Dumb and dumber energy plans won’t cut power bills
The stunning collapse of engineering group RCR Tomlinson, months after pocketing another $100million from investors, is the first big corporate casualty of Australia's solar energy boom. Australia's solar and wind energy potential is rich. Solar and wind technology costs are falling rapidly. Firmed up by battery or pumped hydro storage, renewables could become the mainstay of Australian electricity in decades to come.
Yet, for years to come, it is still a subsidised industry being force-fed into Australia's east coast electricity grid. Because it is so subsidised, it is prematurely ending the commercial life of Australia's coal-fired baseload power plants. But because solar energy is not 24/7 reliable, it imposes extra backup costs that are born by electricity consumers. And the wide dispersion of solar energy generation is causing all sorts of technical problems for running a traditionally centralised grid.
In South Australia, solar generated power has to be cut off at times to stabilise the grid. Energy Security Board chairman Kerry Schott told The Australian Financial Review's energy summit last month that the uncoordinated explosion of solar, notably including big new rooftop subsidies from the Victorian Labor government, was causing electricity grid "anarchy".
The RCR Tomlinson collapse is a symptom of the new phase of Australia's decade and a half of energy and climate change policy failure. After helping to end the prime ministerial careers of Kevin Rudd, Julia Gillard and Malcolm Turnbull, the two sides of politics are exhausted by the climate wars. Remarkably, the Coalition government has brandished a "big stick" to force energy retailers to cut household energy bills even as wholesale energy prices rise.
As an poll commissioned by The Australian Financial Review showed early this week 47 per cent of voters nominate cutting power bills as their priority, over 39 per cent preferring to reduce carbon emissions. The government now led by Scott Morrison is itching to exploit Labor's over-ambitious emissions reduction target – 45 per cent by 2030 along with a 50 per cent renewables target – to fight an election over power prices.

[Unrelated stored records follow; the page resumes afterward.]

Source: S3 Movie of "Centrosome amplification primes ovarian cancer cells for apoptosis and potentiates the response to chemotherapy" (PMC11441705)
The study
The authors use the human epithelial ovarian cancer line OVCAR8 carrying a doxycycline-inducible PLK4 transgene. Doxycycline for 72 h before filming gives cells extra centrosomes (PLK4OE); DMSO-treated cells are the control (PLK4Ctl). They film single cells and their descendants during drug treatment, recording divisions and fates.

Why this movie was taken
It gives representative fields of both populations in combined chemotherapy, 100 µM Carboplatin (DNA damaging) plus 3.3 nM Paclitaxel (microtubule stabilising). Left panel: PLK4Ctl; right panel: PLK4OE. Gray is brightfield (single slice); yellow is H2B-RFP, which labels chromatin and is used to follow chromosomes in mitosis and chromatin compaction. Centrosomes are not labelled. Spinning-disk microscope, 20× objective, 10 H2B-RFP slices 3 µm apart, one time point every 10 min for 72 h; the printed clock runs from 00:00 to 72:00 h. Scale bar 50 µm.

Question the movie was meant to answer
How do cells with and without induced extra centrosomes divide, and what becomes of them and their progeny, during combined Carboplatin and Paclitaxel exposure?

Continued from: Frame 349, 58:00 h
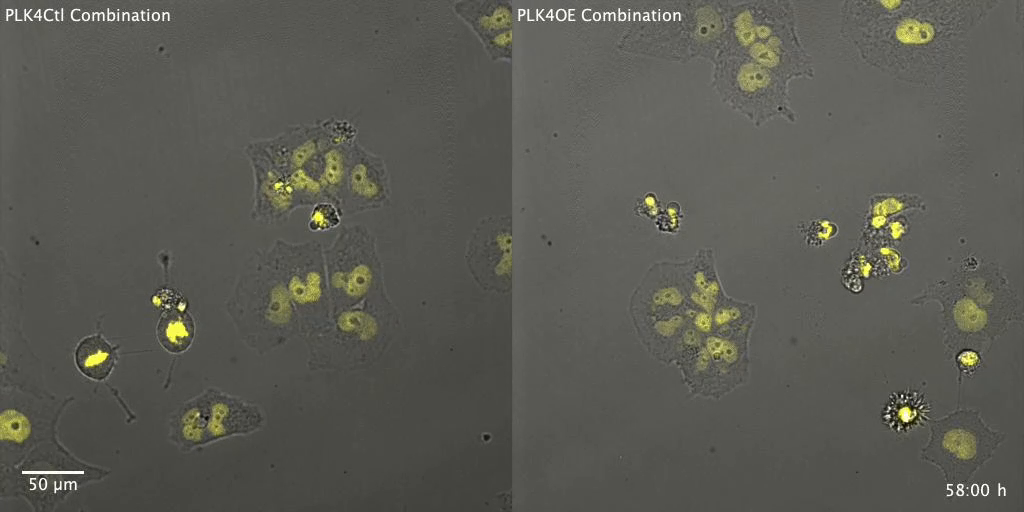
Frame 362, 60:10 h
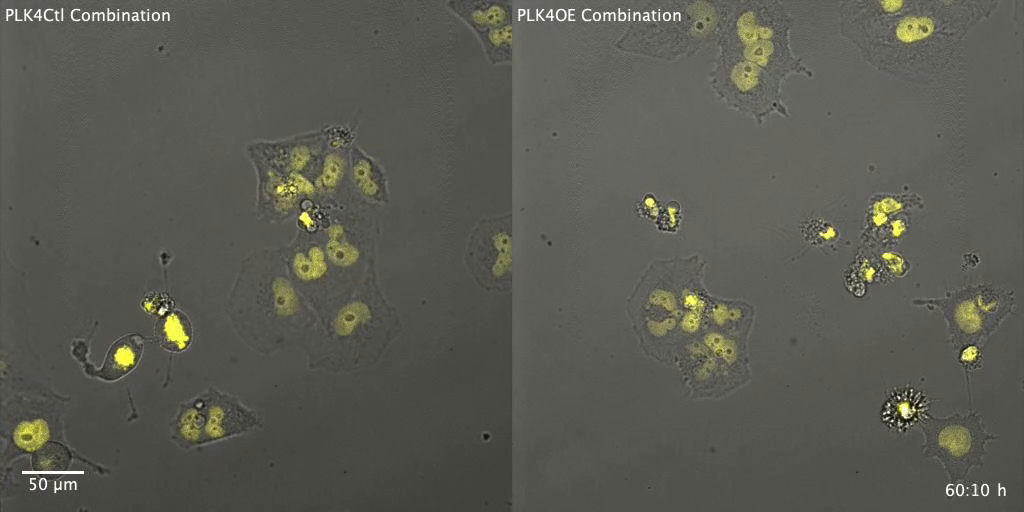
Both cells of the control pair are held in mitosis without segregating their chromosomes. The first has been condensed for about five hours, and its H2B-RFP stays a broad, ragged mass that never splits, so unsatisfied attachments are probably keeping the spindle checkpoint active. Paclitaxel is a plausible cause. Its partner keeps a compact plate until about 58:20 h. The plate then turns and becomes a rounder mass, while the cell loses its round shape from 59:00 h and stretches into a tailed body. With no anaphase and chromatin still compact, this could be early slippage, prolonged-arrest stress or mechanical pulling.

In PLK4OE cells, a nucleus in the central outline brightens from 60:00 h, either entering mitosis or beginning to die. Over the spread cell on the right, a faint lobed nucleus unchanged at 59:20 h collapses by 59:30 h into a crescent within a small granular body, while the main nucleus stays intact. This fits abrupt interphase death of a separate cell, probably the small survivor that earlier lay beside the corpse and was then overlapped by its neighbour. The possible survivor among the clumps looks granular and does not respread, so it has probably died.

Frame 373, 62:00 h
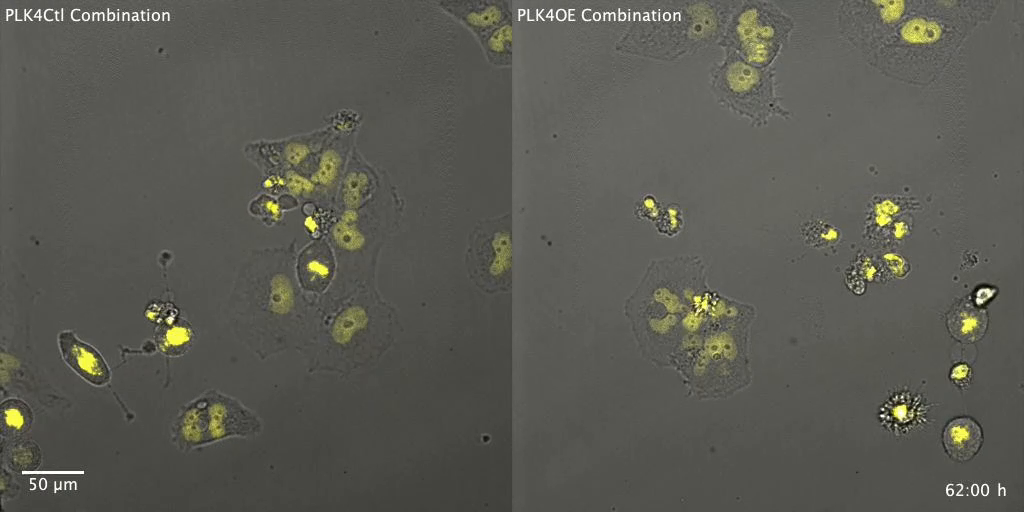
Several cells enter mitosis within about an hour, in both populations, so 60 hours of drug has not stopped the survivors cycling. In PLK4OE, the spread mononucleate cell condenses its chromatin at 60:50 h, rounds by 61:00 h and forms an irregular plate that is broader and ragged by 62:00 h. The cell above it condenses by 61:40 h and rounds, shedding the crescent-bearing corpse that lay over it as a refractile body at 61:50 h. In the upper group, the middle of three nuclei condenses from 61:10 h in a compartment that rounds while the others stay in interphase, so it belongs to a separate cell. In the control, a cell at the lower edge of the field condenses by 60:50 h and rounds, and one with a lobed nucleus forms a plate by 62:00 h.

The control pair remains condensed without anaphase, now about seven and five hours. The tailed partner's persistent compaction argues against completed slippage.

The brightened PLK4OE nucleus in the central outline becomes fragmented and granular without rounding, favouring apoptosis. Beside an older control corpse, a cell with faint nuclei contracts at 60:20 h and is a blebbed body with one dense clump by 60:40 h, another interphase death.

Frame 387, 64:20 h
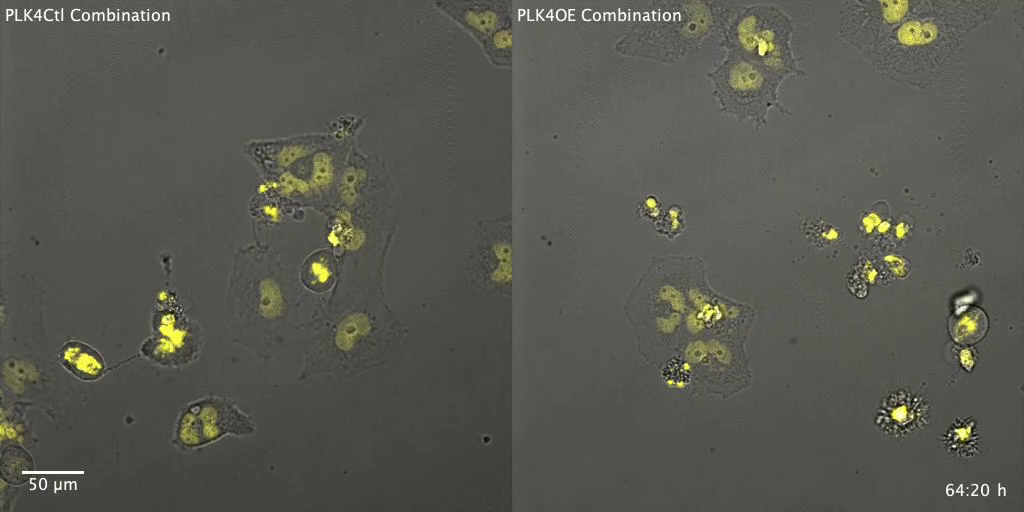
A control cell finally leaves its long mitotic delay, about nine hours after condensing. Its H2B-RFP is one ragged mass until 63:30 h; by 64:00 h the cell has pinched into two or three bodies holding branched chromatin. By 64:20 h these bodies are merging and flattening with the masses still joined. This fits multipolar or bridged segregation followed by cytokinetic failure, though poles are unseen. Its partner retracts its tail, its chromatin in two or three parallel bands by 64:00 h, either early segregation or misaligned chromosomes; either argues against completed slippage. The bright lower-edge control cell exits after about three hours: it bulges apart at 63:40 to 64:00 h and respreads with several small nuclei by 64:20 h. The central control cell keeps a rotating plate for about two hours.

In PLK4OE, the mononucleate cell dies in mitosis: it blebs by 62:50 h around unsegregated chromatin, two hours after condensing. The mitotic cell above stays arrested. The upper cell, condensed since 61:10 h, pinches into two refractile parts at 63:20 h; one chromatin mass stays a dense clump while the rest decondenses into faint small nuclei by 64:00 h. This fits unequal segregation with one product probably dying. In the central outline, one nucleus breaks into two bright pieces from 62:30 h and its compartment is blebbing by 63:10 h, fitting interphase apoptosis.

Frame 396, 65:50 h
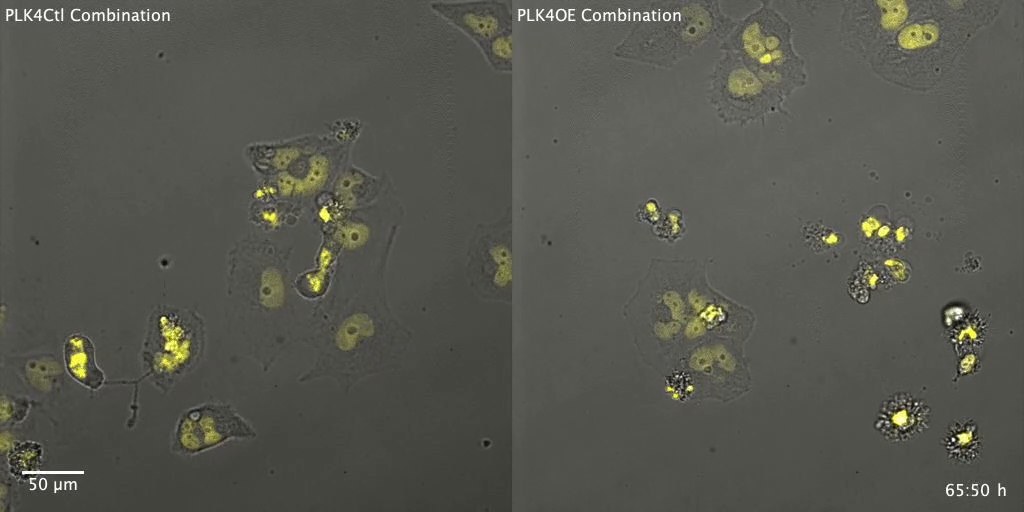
Control cells escape mitotic delay through defective divisions. The central cell, about four hours after forming a plate, loses that plate as its chromatin spreads into an open, irregular mass at 65:20 to 65:40 h. By 65:50 h it has abruptly pinched into two bodies with H2B-RFP stretched through the neck, so the furrow is closing on unseparated or lagging chromatin, and cytokinesis may yet fail. The long-arrested cell now spreads as one cell with its chromatin broken into many small lumps. That supports mitotic exit with failed cytokinesis, leaving it multi- or micronucleated. Its partner, nearly nine hours condensed, stretches a tail but still shows compact chromatin, so its exit is unresolved.

In PLK4OE, the remaining right-hand mitotic cell dies by 64:40 h. It shrinks and blebs around clumped chromatin about three hours after condensing, without visible anaphase. A second control cell at the field's lower edge, round for over five hours with only diffuse, faint H2B-RFP, blebs by 65:40 h; without a visible chromosome mass, death in mitosis cannot be told from death after detachment.

The products of the upper PLK4OE division persist: the dense clump stays compact beside small faint nuclei, while the neighbouring nuclei remain intact.

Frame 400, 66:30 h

Sensing the danger, Bill Shorten's Labor now has sought to disconnect its emissions target from power bills by promising $15 billion worth of taxpayer-backed interventions to subsidise household batteries, renewable energy generation and transmission infrastructure to connect renewables to the grid. Energy company investors face being clubbed by the government's big stick or crowded out by Labor's taxpayer-funded interventions.
It is a long way from the "cap and trade" emissions trading scheme that John Howard promised at the 2007 election help the market find the least-costly ways of reducing emissions. The resulting carbon price would have been lower than the implicit carbon price embedded in the Renewable Energy Target that Tony Abbott increased when in office
But, in the meantime, Mr Rudd and Ms Gillard over-reached. And, three months ago, an internal revolt over the proposed National Energy Guarantee destroyed Mr Turnbull's leadership along with hopes for a bipartisan political consensus and hence a stable energy investment framework.
Government interventions have badly distorted the energy market, inflating the boom in industrial-scale and rooftop solar. Instead of removing distortions to allow the market to work better, both sides are imposing distortion upon distortion, price regulation and quasi-renationalisation.
Labor's new plan does include an embedded carbon price through a so-called baseline and credit scheme that would apply to the 300 biggest manufacturers, miners and LNG producers, perhaps with exemptions for emissions-intensive production exposed to foreign competition. Higher-emitting plants, factories and mines would be required to buy carbon permits from relatively lower-emitting ones. That would provide the market signals to reward lower-carbon production over higher-carbon output.
Coalition policy previously has included the option for such a scheme. Yet the rest of Labor's plan is so dominated by more heavy-handed subsidies and a recklessly ambitious emissions reduction target to be considered any better than the Coalition's.